• **Work required**: Using the data that follows, output only the lines from the line with "Question the movie was meant to answer" up to and including the line with "Frame 14, 65 min", exactly, leaving pictures aside.
*** Opening of Supplied information ***
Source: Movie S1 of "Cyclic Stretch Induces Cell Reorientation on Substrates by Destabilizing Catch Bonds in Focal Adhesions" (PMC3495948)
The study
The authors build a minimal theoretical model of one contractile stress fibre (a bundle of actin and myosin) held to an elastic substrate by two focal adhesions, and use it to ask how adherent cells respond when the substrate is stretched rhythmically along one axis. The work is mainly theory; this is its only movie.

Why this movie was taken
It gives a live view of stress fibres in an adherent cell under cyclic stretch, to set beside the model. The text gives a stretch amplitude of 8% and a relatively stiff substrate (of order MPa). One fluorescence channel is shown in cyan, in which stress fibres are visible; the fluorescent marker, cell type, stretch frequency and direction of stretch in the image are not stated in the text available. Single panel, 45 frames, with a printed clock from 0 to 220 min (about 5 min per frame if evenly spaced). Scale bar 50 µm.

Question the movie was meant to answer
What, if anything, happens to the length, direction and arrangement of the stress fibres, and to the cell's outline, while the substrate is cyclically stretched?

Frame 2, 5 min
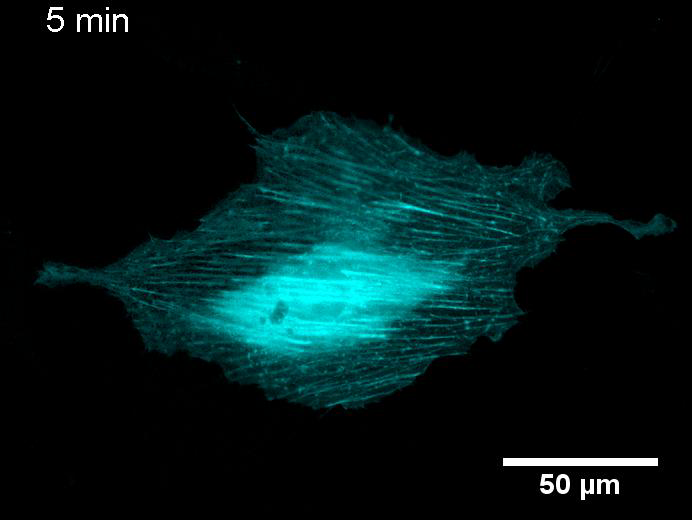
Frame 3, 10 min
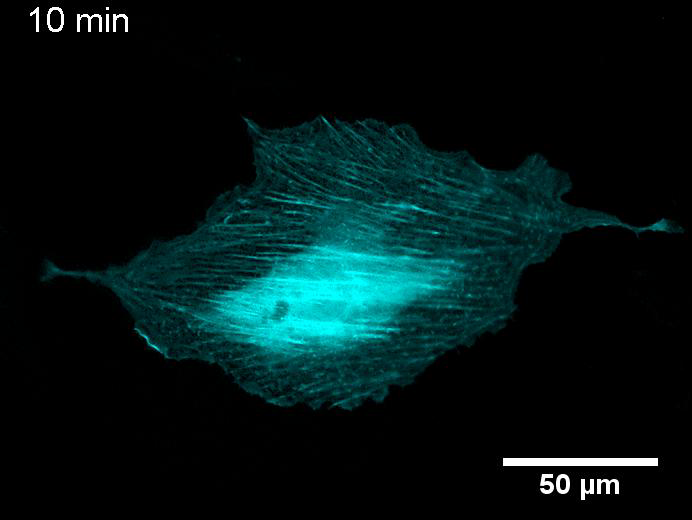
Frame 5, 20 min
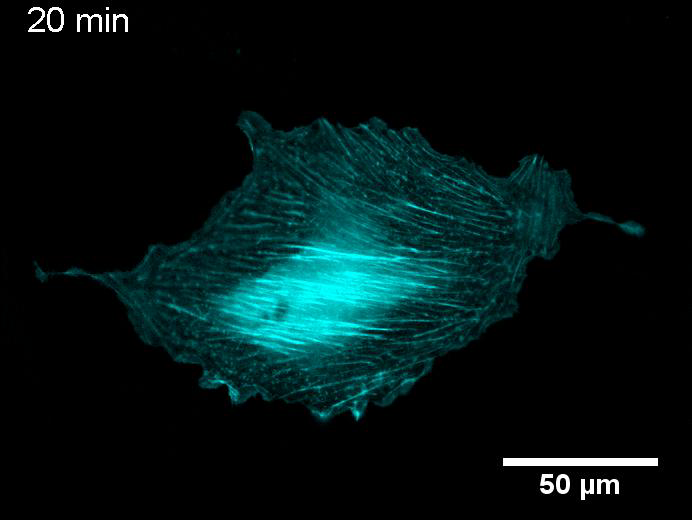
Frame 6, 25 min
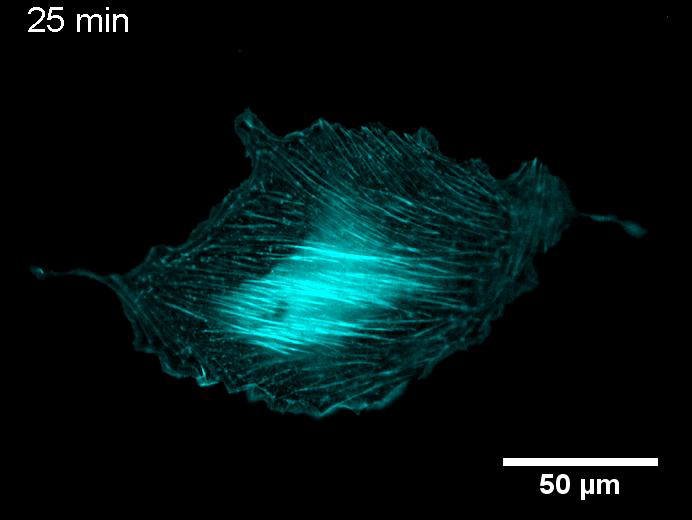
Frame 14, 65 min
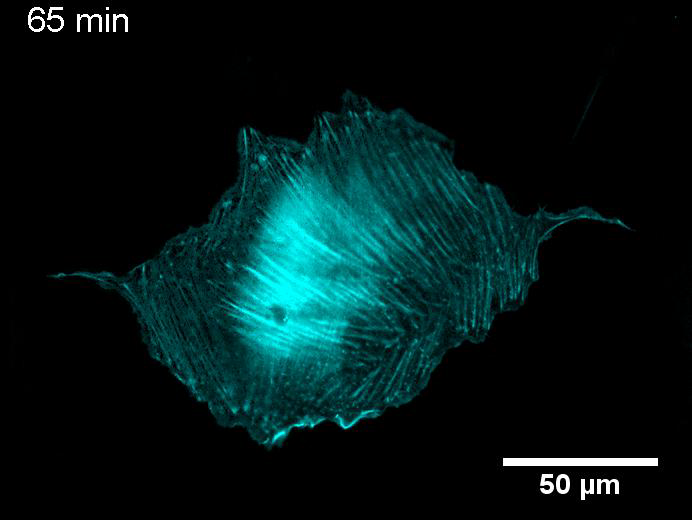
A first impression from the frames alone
The cell body reorients ahead of its fibres and in the opposite sense. Seen: the bright cell body, elongated obliquely at 25 min, becomes elongated nearly across the old axis by 50-65 min, while the bundles crossing it have tilted only about 30°, the other way. The kymograph shows its label extending steadily toward the upper flank from about 30 to 65 min, and a dark vacuole in it hardly moves. Established: nuclei are usually mechanically coupled to overlying actin bundles and tend to align with them. Inference: the cytoplasm or nucleus may be squeezed out sideways as the lengthwise bundles shorten, or follow the new peripheral fibres, or respond to stretch itself; any of these would make body shape an early predictor of final fibre direction. Out-of-focus label limits certainty.

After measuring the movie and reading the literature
Cell body reshapes before its own fibres turn
In one rhythmically stretched cell, the bright thick middle swung its long axis by about 50° in 40 minutes while the fibres crossing it tilted only about 19° the opposite way, because the bright region changed shape rather than turning as a solid object.

This is one cell in one movie, with no nuclear or volume marker and no unstretched control. Cause therefore cannot be tested.

A rhythmically pulled cell usually ends with its actin bundles across the pull. Here the bright thick middle gets there before the bundles crossing it, and by the other way round. Between 25 and 65 min its long axis goes from 25° to 75° while those bundles go from 169° to 150°. The swing appears in 12 of 12 blur and threshold settings and after thin fibres are removed. Half the turn is reached at 45 min by the body, 55 min by peripheral fibres and 85 min by fibres in the body. The outline lags, at 22° at 65 min.

'Reorients' is misleading. Rigid rotation is contradicted in 9 of 9 frames by both aspect ratio and fibre sense, and a dark vacuole hardly moves. The body loses length first, at nearly constant width, then its bright area spreads crosswise.

I tested whether one squeeze explains body and fibres together. It does partly. Fitted to the body axis from frame 3, it gives fibre angle within 5° in 5 of 9 frames, all before 50 min, and aspect ratio within 0.15 in only 4 of 9. The fit varies with the starting frame; fibres later turn far more than predicted; flank fibres exceed the prediction in 9 of 9 frames. The useful part is geometric: the body began tilted on one side of the shortening axis and the fibres on the other, so opposite senses need no opposing torques. The fibres must also remodel.

How the crosswise spread arises is open. Its edge rises 48 px while in-focus texture there moves 0-4 px, so either out-of-focus cytoplasm slides over the fibres or label is recruited. Affine tracking saw shortening but almost no crosswise stretch, which leans towards recruitment, though that tracking was weak. No nucleus could be recognised in this window, so nuclear coupling to overlying fibres is not challenged.

An early predictor is not supported: upper-flank fibres are ahead of the body in frames 6-8.

All six figures and both supplements of the source are theory; the passages read use the movie for fibre rotation, adhesion relocation and fusion. The nearest paper opened, PMC9802216, already separates reorientation by straining from rotation for whole cells. What remains new is the inner body against its own fibres, with opposite senses, in one cell. A volume dye and nuclear marker would decide it.

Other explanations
1. Label recruitment or local thickening at the upper flank plus loss at the right, without bulk flow (about 0.35). For: bright edge advances 48 px while local texture moves 0-4 px; affine tracking lacks crosswise extension; uniform squeeze fails at the flank in 9 of 9 frames. Against: nothing decisive.
2. Nucleus or body rotates as a unit (about 0.03). For: vacuole bearing from the centroid swings 207 -> 238°. Against: the vacuole is still and the centroid moves; aspect ratio and fibre sense wrong in 9 of 9.
3. Body follows newly turned flank/peripheral fibres (about 0.12). For: flank leads the body in frames 6-8. Against: opposite sense; flank at 151-124° when body is at 25-75°. Indirect following, with turned fibres making room, is not excluded.
4. Focus, threshold or display artefact (about 0.05). Against: 12 of 12 settings, fibre-free version, no link to focus. Out-of-focus light could still distort the shape.
5. Body shape as early PREDICTOR of final fibre direction: not supported. Flank fibres turn as early or earlier, n = 1.

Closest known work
NEAREST: PMC9802216 (passages opened). It separates a 'strain mode' (axis changes through morphology, no rotation) from a 'rotation mode' for whole cells, says both were observed in fibroblasts, and models rotation as dominant. Same: reorientation by shape change. Left as new: it concerns an inner bright body versus its own crossing fibres, with opposite senses and a 40 min lead, in one cell.
PMC7596055 (passages opened): A549 time constants, cell body / nucleus 58.7 / 99.2 min at 5% strain, 10.5 / 9.5 min at 15%. Compartments differ in pace, but angles are folded to 0-90° so sense is lost.
PMC3241701 (passages opened): actin turns hours before the cell outline. Agrees with this movie's outline (22° at 65 min); no inner body.
PMC4348627 (passages opened): nucleus follows cap fibres under strain; nucleus not visible here.
PMC3810461, PMC3675090, PMC3933569: titles and abstract openings only.

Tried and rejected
Rigid rotation rejected, 9 of 9 frames. Uniform squeeze of body, vacuole and all fibres: partly fails, so narrowed to the body, with fibre remodelling added. Affine optical flow: synthetic strain and rotation recovered, but on real frames correlation rose by 0.00-0.03 in most steps and it missed the visible fibre turn. Patch tracking passed a translation control but is weak for motion along fibres. Contrast stretching for a nuclear outline: a mottled oval only late, about frames 33-43. Searches for a nucleus or body leading the fibres found only lagging, concurrent or unrelated cases.
*** Close of Supplied information ***
• **Output**:
Question the movie was meant to answer
What, if anything, happens to the length, direction and arrangement of the stress fibres, and to the cell's outline, while the substrate is cyclically stretched?

Frame 2, 5 min
Frame 3, 10 min
Frame 5, 20 min
Frame 6, 25 min
Frame 14, 65 min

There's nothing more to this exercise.